**PROBLEM TO WORK ON:**
Go through the entries below from the first line and output each one exactly, up to and including the line with "Continued from: Frame 418 of 419".
═══ MATERIAL PROVIDED
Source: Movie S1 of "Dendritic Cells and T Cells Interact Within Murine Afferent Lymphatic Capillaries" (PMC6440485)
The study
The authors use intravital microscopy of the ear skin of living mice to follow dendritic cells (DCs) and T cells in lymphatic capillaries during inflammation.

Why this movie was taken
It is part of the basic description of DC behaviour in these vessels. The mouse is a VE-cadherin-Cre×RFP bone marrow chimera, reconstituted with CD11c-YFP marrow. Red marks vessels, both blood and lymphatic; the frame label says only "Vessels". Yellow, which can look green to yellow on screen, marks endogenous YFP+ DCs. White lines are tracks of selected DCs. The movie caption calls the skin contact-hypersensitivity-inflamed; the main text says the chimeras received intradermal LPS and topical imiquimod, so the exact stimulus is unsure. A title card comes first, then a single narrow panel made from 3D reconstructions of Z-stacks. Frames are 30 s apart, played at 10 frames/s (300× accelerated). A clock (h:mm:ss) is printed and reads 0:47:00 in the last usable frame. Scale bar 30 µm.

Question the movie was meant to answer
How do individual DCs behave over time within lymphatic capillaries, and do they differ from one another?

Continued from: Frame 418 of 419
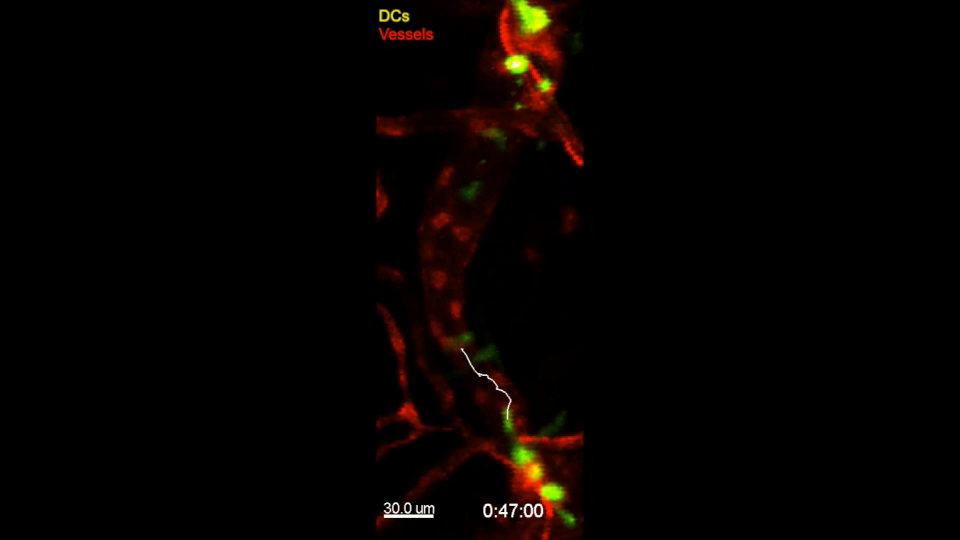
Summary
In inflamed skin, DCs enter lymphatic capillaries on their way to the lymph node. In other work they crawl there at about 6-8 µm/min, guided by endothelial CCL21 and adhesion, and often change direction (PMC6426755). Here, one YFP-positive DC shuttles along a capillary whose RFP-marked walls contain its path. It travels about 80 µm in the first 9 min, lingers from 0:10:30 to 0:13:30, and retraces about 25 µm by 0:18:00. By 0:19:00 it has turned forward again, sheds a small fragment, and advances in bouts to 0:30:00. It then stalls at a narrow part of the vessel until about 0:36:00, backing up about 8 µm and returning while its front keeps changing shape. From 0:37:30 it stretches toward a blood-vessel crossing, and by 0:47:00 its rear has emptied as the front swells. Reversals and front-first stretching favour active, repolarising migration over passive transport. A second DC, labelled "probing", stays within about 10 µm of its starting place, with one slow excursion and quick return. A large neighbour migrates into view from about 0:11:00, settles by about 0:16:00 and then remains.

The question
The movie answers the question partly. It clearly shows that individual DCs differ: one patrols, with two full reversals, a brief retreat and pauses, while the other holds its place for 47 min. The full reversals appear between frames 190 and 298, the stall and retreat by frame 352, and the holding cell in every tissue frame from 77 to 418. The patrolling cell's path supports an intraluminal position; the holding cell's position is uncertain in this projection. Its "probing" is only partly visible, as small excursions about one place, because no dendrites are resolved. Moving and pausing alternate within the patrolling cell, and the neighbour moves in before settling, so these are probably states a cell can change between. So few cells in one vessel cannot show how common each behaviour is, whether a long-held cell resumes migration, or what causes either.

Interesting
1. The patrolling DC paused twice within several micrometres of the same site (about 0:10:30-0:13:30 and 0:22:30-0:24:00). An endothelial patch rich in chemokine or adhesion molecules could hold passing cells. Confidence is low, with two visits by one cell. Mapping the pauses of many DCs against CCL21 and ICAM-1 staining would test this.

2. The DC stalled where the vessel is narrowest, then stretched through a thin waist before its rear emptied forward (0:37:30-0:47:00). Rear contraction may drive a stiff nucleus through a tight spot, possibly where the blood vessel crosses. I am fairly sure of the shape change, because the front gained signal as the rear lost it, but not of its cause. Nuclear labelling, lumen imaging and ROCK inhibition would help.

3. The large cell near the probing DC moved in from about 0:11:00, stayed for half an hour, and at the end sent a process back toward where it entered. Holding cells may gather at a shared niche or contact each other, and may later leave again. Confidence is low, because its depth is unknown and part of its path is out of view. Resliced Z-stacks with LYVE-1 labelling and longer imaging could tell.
══════
**OUTPUT FOR THIS EXERCISE:**
Source: Movie S1 of "Dendritic Cells and T Cells Interact Within Murine Afferent Lymphatic Capillaries" (PMC6440485)
The study
The authors use intravital microscopy of the ear skin of living mice to follow dendritic cells (DCs) and T cells in lymphatic capillaries during inflammation.

Why this movie was taken
It is part of the basic description of DC behaviour in these vessels. The mouse is a VE-cadherin-Cre×RFP bone marrow chimera, reconstituted with CD11c-YFP marrow. Red marks vessels, both blood and lymphatic; the frame label says only "Vessels". Yellow, which can look green to yellow on screen, marks endogenous YFP+ DCs. White lines are tracks of selected DCs. The movie caption calls the skin contact-hypersensitivity-inflamed; the main text says the chimeras received intradermal LPS and topical imiquimod, so the exact stimulus is unsure. A title card comes first, then a single narrow panel made from 3D reconstructions of Z-stacks. Frames are 30 s apart, played at 10 frames/s (300× accelerated). A clock (h:mm:ss) is printed and reads 0:47:00 in the last usable frame. Scale bar 30 µm.

Question the movie was meant to answer
How do individual DCs behave over time within lymphatic capillaries, and do they differ from one another?

Continued from: Frame 418 of 419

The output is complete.